■ TASK GOAL: Count how many lines hold "Source" in the records, and respond with that number by itself.

■ DATASET EXCERPTS:
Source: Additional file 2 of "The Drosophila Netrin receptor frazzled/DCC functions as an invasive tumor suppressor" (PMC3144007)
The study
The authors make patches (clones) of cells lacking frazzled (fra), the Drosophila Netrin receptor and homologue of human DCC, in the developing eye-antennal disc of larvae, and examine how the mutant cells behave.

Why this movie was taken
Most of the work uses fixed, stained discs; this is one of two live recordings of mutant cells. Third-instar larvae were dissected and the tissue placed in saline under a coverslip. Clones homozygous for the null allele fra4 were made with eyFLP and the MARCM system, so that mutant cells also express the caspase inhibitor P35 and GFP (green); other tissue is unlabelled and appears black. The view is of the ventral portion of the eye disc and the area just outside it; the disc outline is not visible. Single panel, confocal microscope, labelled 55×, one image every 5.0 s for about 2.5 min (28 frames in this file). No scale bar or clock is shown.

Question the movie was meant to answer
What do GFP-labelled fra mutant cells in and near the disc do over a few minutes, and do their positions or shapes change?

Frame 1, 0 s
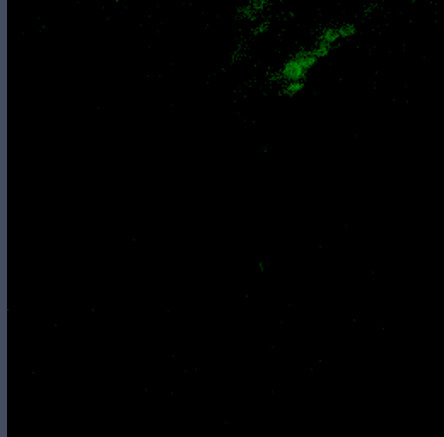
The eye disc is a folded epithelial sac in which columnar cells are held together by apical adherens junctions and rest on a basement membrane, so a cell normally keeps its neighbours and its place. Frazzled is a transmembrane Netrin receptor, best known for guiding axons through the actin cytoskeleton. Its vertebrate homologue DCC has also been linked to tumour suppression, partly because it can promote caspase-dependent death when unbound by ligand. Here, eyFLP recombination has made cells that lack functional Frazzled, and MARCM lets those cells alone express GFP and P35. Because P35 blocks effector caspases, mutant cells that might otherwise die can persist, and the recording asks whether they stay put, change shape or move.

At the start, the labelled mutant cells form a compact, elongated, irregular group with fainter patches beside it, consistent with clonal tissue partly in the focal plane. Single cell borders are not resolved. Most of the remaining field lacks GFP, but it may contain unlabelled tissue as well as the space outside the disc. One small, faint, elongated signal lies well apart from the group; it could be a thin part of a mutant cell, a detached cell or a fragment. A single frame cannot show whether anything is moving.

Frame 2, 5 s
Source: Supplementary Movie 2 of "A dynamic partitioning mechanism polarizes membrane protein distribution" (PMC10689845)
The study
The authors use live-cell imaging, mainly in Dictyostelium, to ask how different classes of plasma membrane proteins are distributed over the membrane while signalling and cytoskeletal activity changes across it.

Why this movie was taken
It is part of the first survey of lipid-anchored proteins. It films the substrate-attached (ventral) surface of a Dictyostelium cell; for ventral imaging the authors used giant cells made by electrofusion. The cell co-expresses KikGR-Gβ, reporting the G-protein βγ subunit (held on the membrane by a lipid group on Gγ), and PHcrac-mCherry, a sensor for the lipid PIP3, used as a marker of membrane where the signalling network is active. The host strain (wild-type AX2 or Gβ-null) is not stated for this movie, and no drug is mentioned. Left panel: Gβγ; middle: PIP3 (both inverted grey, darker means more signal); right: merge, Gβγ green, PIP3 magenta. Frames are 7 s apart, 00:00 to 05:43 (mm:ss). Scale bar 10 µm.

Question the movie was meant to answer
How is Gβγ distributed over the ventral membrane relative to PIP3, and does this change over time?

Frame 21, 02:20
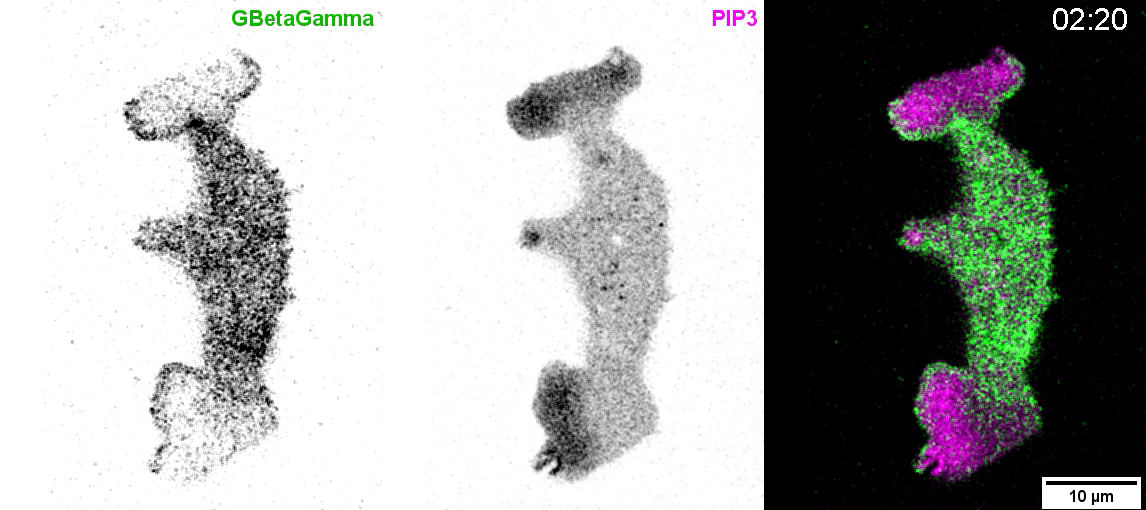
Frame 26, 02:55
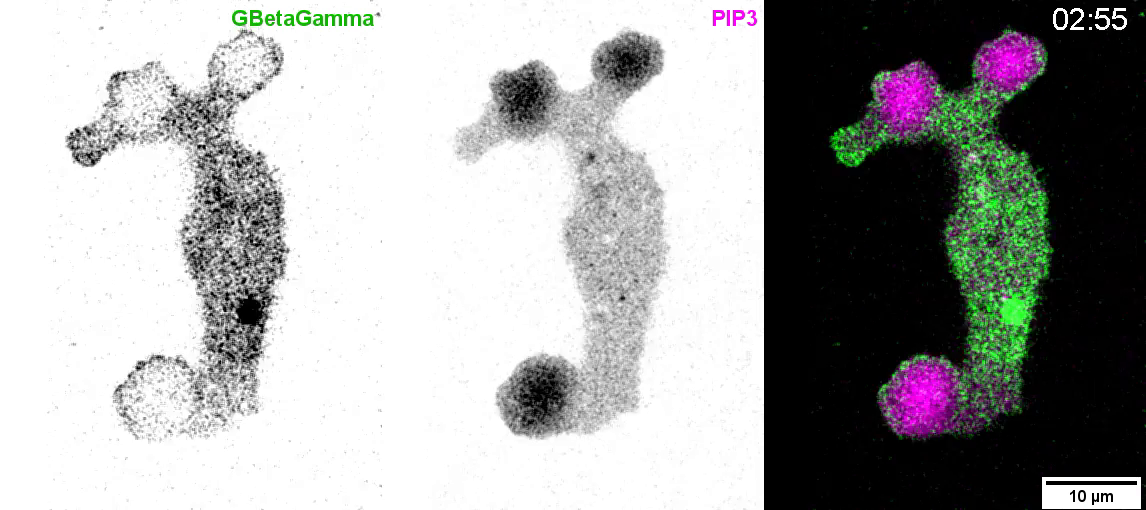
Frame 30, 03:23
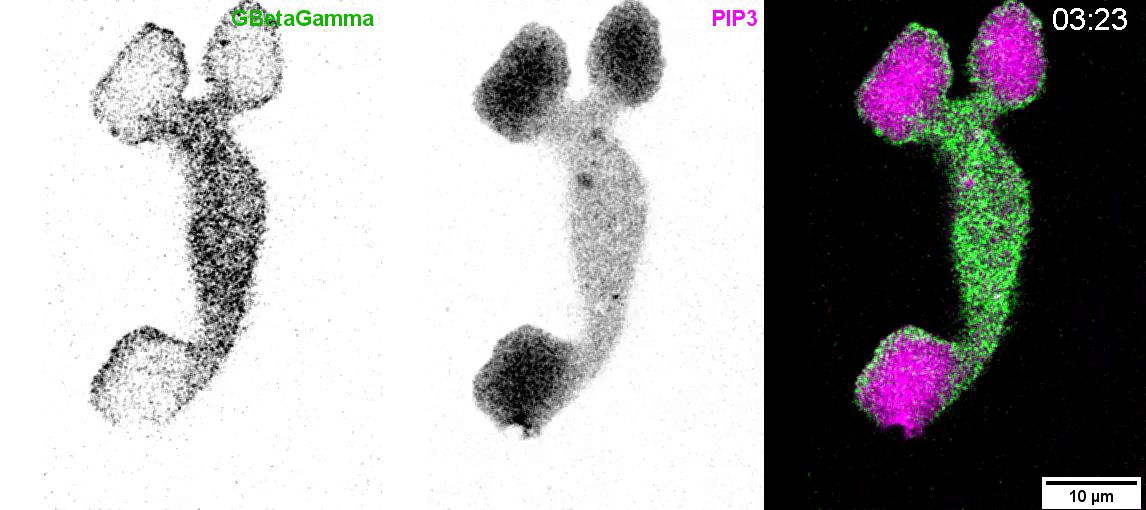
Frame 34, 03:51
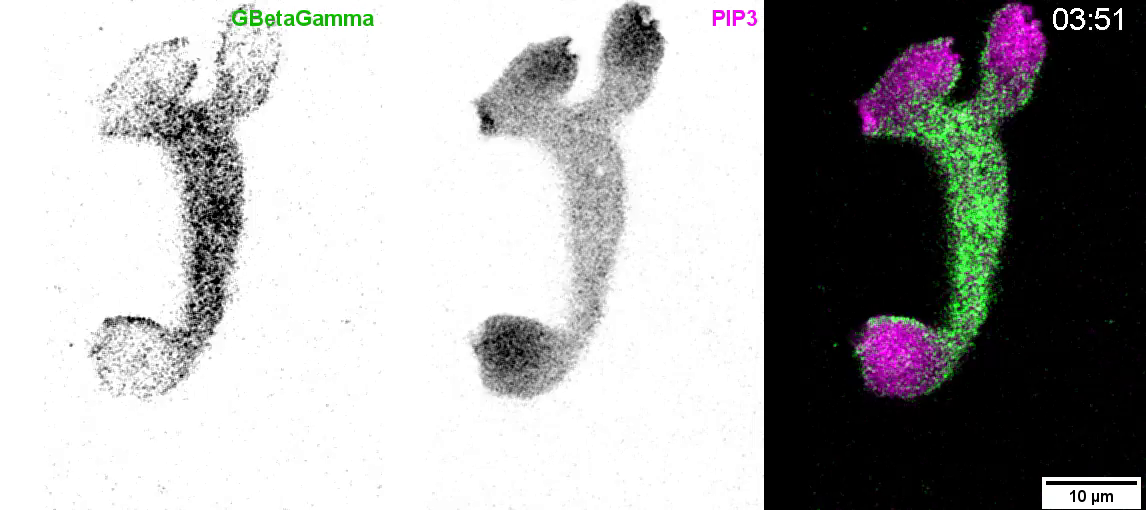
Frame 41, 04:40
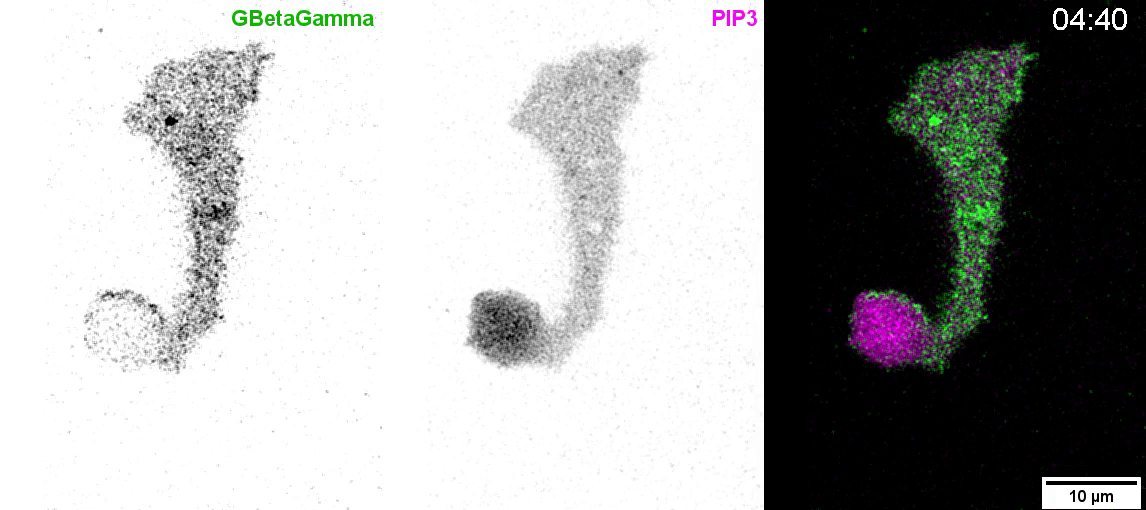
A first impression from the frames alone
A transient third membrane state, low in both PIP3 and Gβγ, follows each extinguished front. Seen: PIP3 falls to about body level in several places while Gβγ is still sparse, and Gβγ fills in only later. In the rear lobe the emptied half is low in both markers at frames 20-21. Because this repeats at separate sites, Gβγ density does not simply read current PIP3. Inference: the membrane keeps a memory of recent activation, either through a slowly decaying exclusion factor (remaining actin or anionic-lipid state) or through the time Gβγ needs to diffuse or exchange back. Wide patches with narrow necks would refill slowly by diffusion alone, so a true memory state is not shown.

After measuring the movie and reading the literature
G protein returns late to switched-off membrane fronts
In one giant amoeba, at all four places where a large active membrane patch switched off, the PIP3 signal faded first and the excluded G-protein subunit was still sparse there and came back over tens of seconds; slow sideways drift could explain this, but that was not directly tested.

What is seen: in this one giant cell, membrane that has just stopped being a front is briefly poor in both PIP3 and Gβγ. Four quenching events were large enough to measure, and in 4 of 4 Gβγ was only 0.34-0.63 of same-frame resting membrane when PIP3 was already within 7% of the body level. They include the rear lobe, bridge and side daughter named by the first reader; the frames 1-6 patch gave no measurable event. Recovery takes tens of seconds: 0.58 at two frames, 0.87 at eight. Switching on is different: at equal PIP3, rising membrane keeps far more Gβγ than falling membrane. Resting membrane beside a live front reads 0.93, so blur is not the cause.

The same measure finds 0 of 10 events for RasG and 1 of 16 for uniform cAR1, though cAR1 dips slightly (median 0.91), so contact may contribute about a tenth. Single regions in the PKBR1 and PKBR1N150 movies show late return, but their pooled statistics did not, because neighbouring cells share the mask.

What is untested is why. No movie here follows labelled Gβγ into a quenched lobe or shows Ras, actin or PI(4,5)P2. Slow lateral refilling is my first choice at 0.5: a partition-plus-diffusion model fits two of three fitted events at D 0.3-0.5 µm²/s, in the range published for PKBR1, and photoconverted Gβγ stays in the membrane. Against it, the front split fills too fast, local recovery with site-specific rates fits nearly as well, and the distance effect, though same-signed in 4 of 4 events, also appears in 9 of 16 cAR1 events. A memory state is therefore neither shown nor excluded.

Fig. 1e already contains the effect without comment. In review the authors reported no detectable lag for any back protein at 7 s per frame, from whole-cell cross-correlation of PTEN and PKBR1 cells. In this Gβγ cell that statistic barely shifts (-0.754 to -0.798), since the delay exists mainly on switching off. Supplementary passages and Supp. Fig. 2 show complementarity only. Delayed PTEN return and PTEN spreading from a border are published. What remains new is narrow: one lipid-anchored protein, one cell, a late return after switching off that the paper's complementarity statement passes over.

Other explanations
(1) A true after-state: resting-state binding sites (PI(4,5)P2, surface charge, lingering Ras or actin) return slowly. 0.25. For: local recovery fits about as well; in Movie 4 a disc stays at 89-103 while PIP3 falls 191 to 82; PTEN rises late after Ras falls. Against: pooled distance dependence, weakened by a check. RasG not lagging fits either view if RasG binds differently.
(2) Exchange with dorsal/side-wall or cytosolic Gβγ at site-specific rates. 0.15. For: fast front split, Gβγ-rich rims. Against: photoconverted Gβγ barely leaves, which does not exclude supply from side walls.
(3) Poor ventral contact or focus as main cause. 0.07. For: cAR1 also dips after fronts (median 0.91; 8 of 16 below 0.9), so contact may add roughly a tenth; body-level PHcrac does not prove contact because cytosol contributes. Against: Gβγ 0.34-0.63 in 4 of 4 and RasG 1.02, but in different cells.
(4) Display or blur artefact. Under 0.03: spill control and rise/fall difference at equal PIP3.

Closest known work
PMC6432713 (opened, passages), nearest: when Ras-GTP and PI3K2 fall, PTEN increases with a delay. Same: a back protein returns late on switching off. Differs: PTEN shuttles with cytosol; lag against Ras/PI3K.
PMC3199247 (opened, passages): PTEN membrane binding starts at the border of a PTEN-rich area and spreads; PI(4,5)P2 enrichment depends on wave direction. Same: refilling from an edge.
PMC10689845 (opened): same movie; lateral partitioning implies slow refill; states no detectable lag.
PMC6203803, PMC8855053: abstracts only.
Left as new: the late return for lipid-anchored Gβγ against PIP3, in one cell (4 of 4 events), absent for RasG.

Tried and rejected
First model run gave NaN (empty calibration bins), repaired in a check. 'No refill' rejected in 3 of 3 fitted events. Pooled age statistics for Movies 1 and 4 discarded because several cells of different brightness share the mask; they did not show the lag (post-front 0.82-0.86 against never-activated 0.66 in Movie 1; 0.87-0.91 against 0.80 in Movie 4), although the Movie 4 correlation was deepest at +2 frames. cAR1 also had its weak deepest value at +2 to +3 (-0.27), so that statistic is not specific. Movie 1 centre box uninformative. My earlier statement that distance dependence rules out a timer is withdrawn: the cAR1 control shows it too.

■ SOLUTION FOR THIS TASK: 2